The Practical Risk: 7/10 (The "Background Check" Trap)

This is where the plan gets shaky. Unlike a "soft" skill job, ME roles often involve rigorous background checks (The Work Number, Equifax, etc.).

  1. Payroll Records: Most large companies use automated systems for background checks. When a 3rd party (like Sterling or First Advantage) verifies your employment, they see where your taxes were withheld. If your W-2s say "Oklahoma" but your resume says "Dallas," it flags as a discrepancy.

  2. The "Worksite" Defense: If flagged, you can say, "I was assigned to the Dallas project/office during that tenure." Since you were on-site frequently, it’s a defensible pivot, but it puts you on the defensive early in the hiring process.


The "Smarter" Way to Get the Dallas/Atlanta Pay

Instead of changing the header of the job location, which is a data point that can be disproven, change the context of your experience.

  • Use "Regional" Titles: Instead of Mechanical Engineer - [Small Town], use Mechanical Engineer - [Company Name] (Southeast/Texas Region).
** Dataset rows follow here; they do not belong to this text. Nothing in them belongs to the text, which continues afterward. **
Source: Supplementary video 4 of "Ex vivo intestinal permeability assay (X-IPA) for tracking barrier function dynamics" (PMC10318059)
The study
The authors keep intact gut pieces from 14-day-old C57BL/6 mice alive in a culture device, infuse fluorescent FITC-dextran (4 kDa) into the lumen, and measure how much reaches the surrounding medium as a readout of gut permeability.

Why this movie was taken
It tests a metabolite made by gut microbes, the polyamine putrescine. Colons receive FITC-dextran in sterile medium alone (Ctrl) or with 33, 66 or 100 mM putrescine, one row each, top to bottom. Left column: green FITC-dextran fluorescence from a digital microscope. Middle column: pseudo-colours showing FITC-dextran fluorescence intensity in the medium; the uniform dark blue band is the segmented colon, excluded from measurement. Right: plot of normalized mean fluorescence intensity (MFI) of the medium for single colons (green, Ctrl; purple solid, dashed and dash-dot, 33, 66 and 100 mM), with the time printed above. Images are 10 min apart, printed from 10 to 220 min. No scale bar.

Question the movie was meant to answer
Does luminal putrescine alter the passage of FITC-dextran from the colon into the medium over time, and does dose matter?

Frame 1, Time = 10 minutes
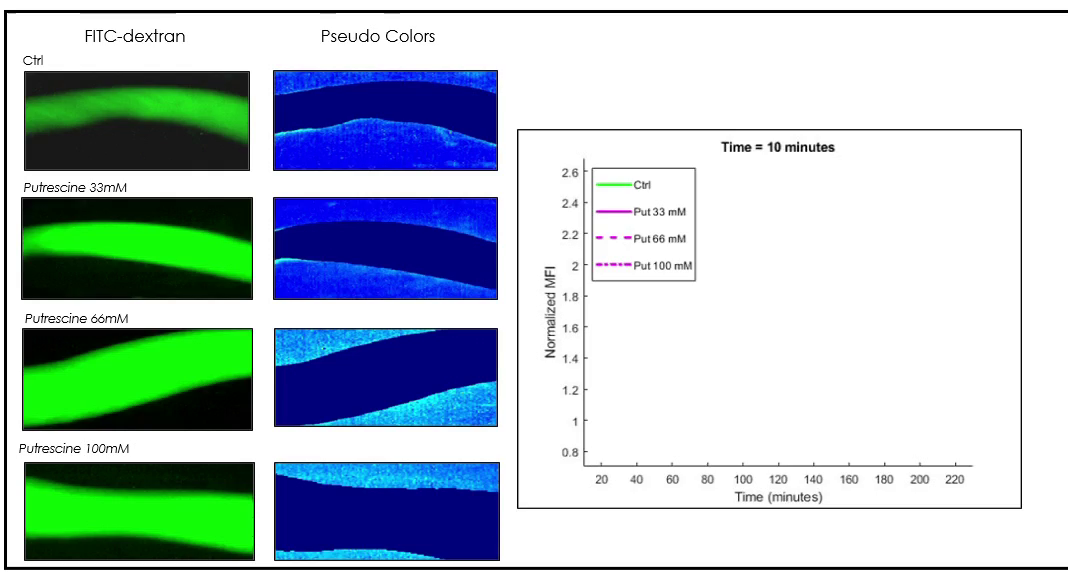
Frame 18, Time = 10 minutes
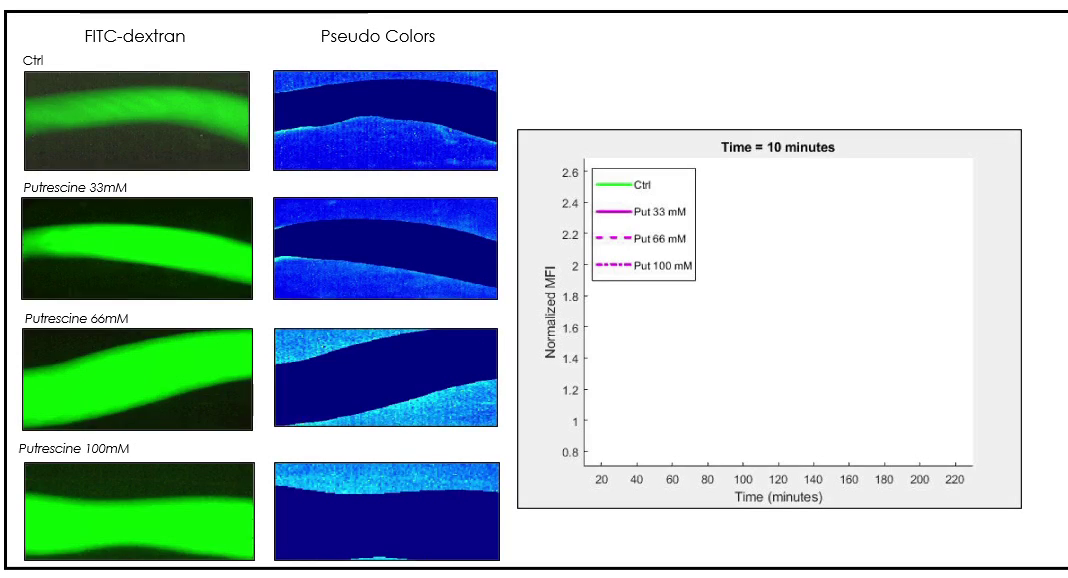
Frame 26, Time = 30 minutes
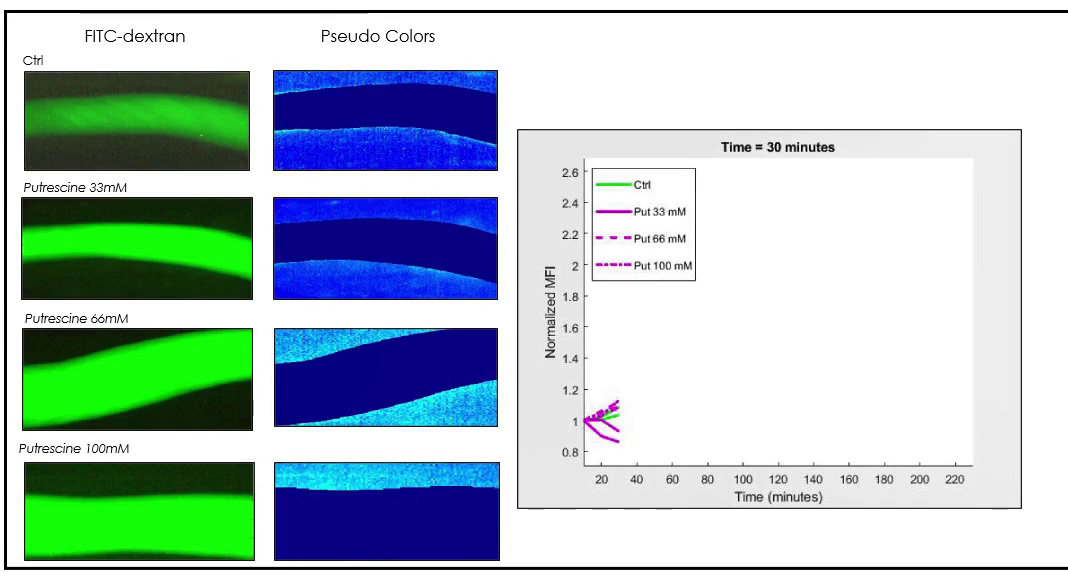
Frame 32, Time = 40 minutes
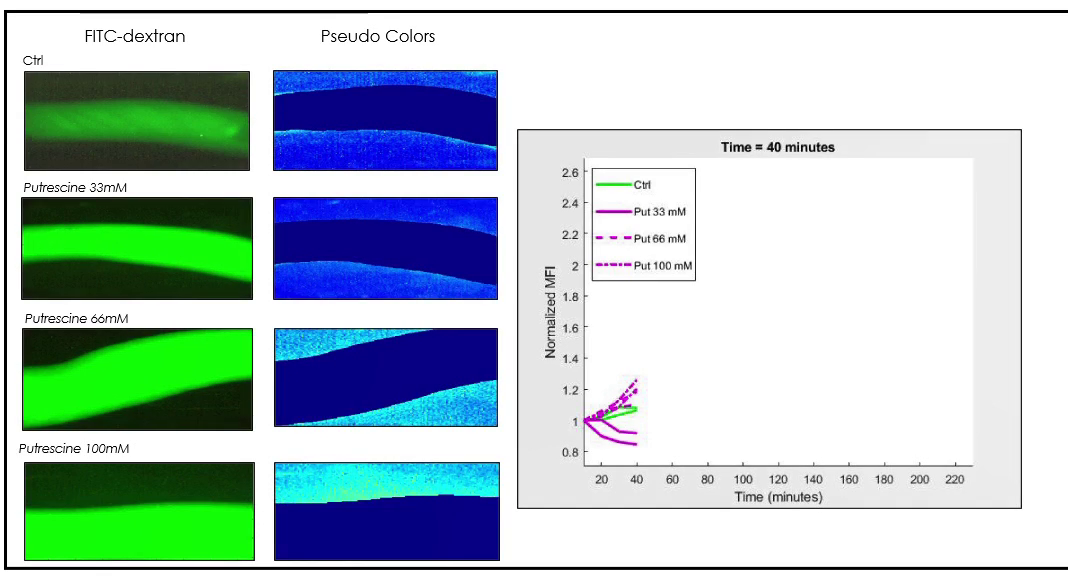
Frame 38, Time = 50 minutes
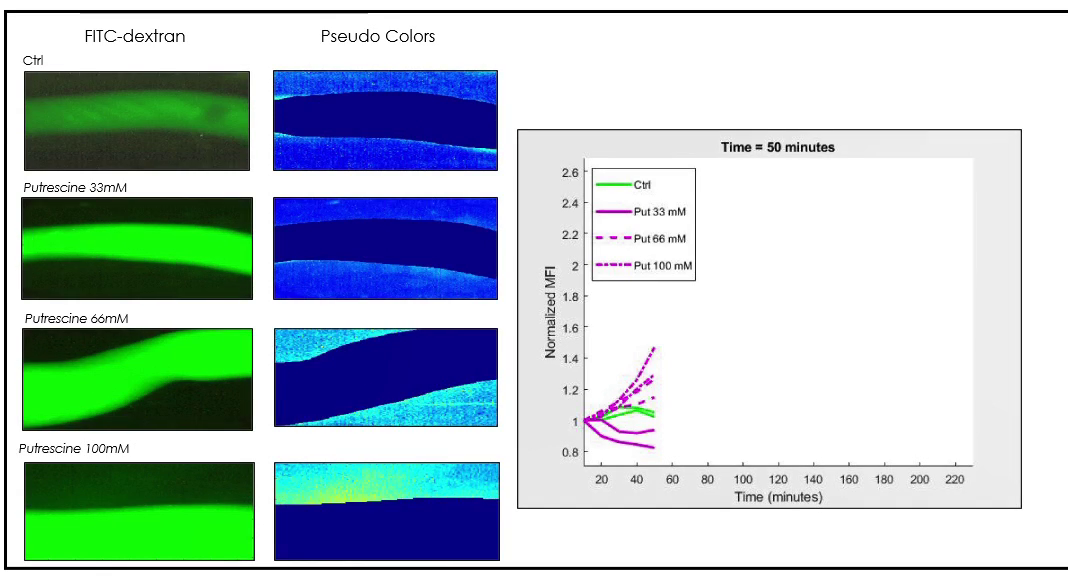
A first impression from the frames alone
Part of the signal may report pH rather than dextran amount. Seen: the control lumen is much dimmer than every putrescine lumen from the first image and dims further during the first 90 min, while its medium hardly rises. The medium at 66 and 100 mM is already brighter at 10 min. Established: fluorescein brightens as pH rises through roughly 5-8, and putrescine free base is strongly alkaline, whereas its dihydrochloride is not. Inference: control contents may acidify through fermentation or tissue metabolism, while putrescine may alkalinise or buffer the lumen. Putrescine leaking out could also brighten tracer already in the medium. Unequal filling, exposure or bleaching could explain the same differences, and the salt form and pH are not given here.

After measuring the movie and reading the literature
Acidity is unlikely to fake the putrescine leak
The green tracer does get brighter in less acid fluid, but the visual clues offered here come mostly from display scaling and camera saturation, and near normal culture pH the effect should be too small to explain the glow that builds up around colons given high doses of putrescine, although pH itself was never measured.

The tests that would settle this (measured pH, a pH-insensitive dextran, putrescine mixed with dye) cannot be run on a movie. What follows is a bound, not a measurement of pH.

The idea is chemically sensible: fluorescein is dimmer in acid, and putrescine free base is alkaline. The control lumen truly fades, from green 196-209 at 10 min to 117 at 90 min, then levels off. But all three putrescine lumens are clipped, so they cannot be compared with it. The authors' calibration saturates near 100 ug/mL, while 500 ug/mL was infused. Nor is dimming specific to controls. In three other movies all six lumens dip; two, both in the ethanol movie, end lower, and four end brighter than they began. Filling, thickness or movement is the likeliest cause (inference).

The second cue, brighter medium at 66 and 100 mM at 10 min, exists only in pseudo-colour. In the green panels neither exceeds control (about 27 and 44-48 against 49). The opening stills are also displayed differently from later frames, in four of four green panels here and three of three in video 5.

The later rise is real: 2.33-fold at 100 mM and 2.04-fold at 66 mM in raw green, also far from tissue. All four plotted colons at these doses rise. With a pKa near 6.4, complete deprotonation brightens FITC only 1.07-1.25 times from pH 7.0-7.4. EGTA and B. adolescentis give similar rises without putrescine.

Three results limit this. If medium started near pH 6.0, the ceiling would be 2.0-3.5 and could cover the 66 mM rise; buffering and CO2 make that unlikely. The displayed 33 mM panel, plotted as flat, rises 1.17 times in pixels, small enough for pH, leak or glare. And the fluorometer endpoint, which gives the same dose order, also reads FITC, so it is not independent. A review describes putrescine lowering electrical resistance, which is independent, but second-hand.

The paper names neither salt form nor pH, and keyword search found no discussion of it. Figures 1-2 and S1-S2 contain no such control. The remaining open possibility is different: unneutralised or hyperosmotic putrescine might injure epithelium and cause a genuine leak. That is untested. Overall: control fading confirmed, cross-row cues mostly saturation and display artefact, pH not supported as the main cause.

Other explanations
1) pH supplies over 20% of the 66-100 mM rise: about 0.1. For: FITC is pH-sensitive; free base would give about pH 8.2-8.4 under 5% CO2 (estimate). Against: ceiling 1.07-1.25x from pH 7.0-7.4. Not directly tested. A 1.17x change like the 33 mM panel could be pH, leak or glare.
2) Acidification dims the control lumen: about 0.1 as main cause. For: pH unmeasured; the fall does happen in a lumen with little medium rise. Against: via Fig. S1B the fall is about 5-fold, needing pH 5.3-5.8 or lower in buffered infusate; it stops at 90 min; 4 of 6 lumens elsewhere dip and then brighten.
3) Filling, dilution, thickness or movement dims the lumen: about 0.7. For: recovery in other movies, local dips and patches. Against: control width is about constant (30-36 px), so no simple collapse.
4) Bleaching: about 0.1. Against: plateau here, recovery elsewhere.
5) Glare from the lumen lifts medium readings: real (about 119 at 4-8 px against 98 at 28-32 px, 100 mM, frame 164) but minor, since the rise is present far from tissue and the clipped 33 mM lumen gives only 1.17x.
6) Alkaline or hyperosmotic injury causes a true leak: about 0.2, untested; no 70 kDa putrescine control is shown.

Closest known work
Nearest for the dye effect: PMC3220666 (opened), FITC changes steeply at pH 5-8, pKa 6.4; silica particles, no gut. PMC5727509 (opened): FITC conjugate brighter at neutral-alkaline pH, inflection 6.17. Nearest for the biology: PMC13708294 (opened, passages), a review reporting a screen where putrescine disrupted tight junctions in Caco-2/T84, mouse colon and mice, lowered TEER, and taurine blocked it; this supports a real barrier effect, though TEER here is second-hand. The primary screen was not found. PMC10318059 (opened): source. PMC1274320 (opened): putrescine more toxic to E. coli at high pH; bacteria only. PMC7020012 (opened, passages): polyamines generally support the barrier. Left as new: nothing positive; only a numerical bound on the pH bias in this movie and a display artefact.

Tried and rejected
PH from lumen brightness across doses: rejected, 3 of 3 putrescine lumens clipped. 10-min medium across rows: rejected, pseudo-colour and green disagree and opening stills are displayed differently. Glare as main cause: rejected by the rise far from tissue. My first reading that the ileum control dimmed 173 to 119 was wrong: videos 2 and 3 open on a final-time still; from the true start it goes 129, 119, 173. 'No rise at 33 mM' was too strong: plotted flat, but the displayed panel rises 1.17x. Single-colour RGB movies hold no calibrated pH information. Ten searches found no direct test of this bias in gut organ culture.

This is 100% true since you worked those sites.

  • Focus on the Market, Not Your History: When they ask for your current salary, don't give it. If you are moving to Dallas, say:

    "I am currently transitioning to the Dallas market. Based on my 10 years of ME experience and the current market rates for this metro area, I am looking for a range of $[X] to $[Y]."

  • The Relocation Angle: If you list a Dallas address on your resume (use a friend's or a PO Box if you have to), they will view you as a "Local Hire" and benchmark you against Dallas salaries automatically.

The Verdict

If you put "Dallas" as your primary location and the background check shows you lived 500 miles away for 5 years, it looks like a "lie of intent." If you list the company and highlight your "extensive on-site project lead experience in Dallas/Atlanta," you achieve the same salary anchoring without the risk of failing a background check.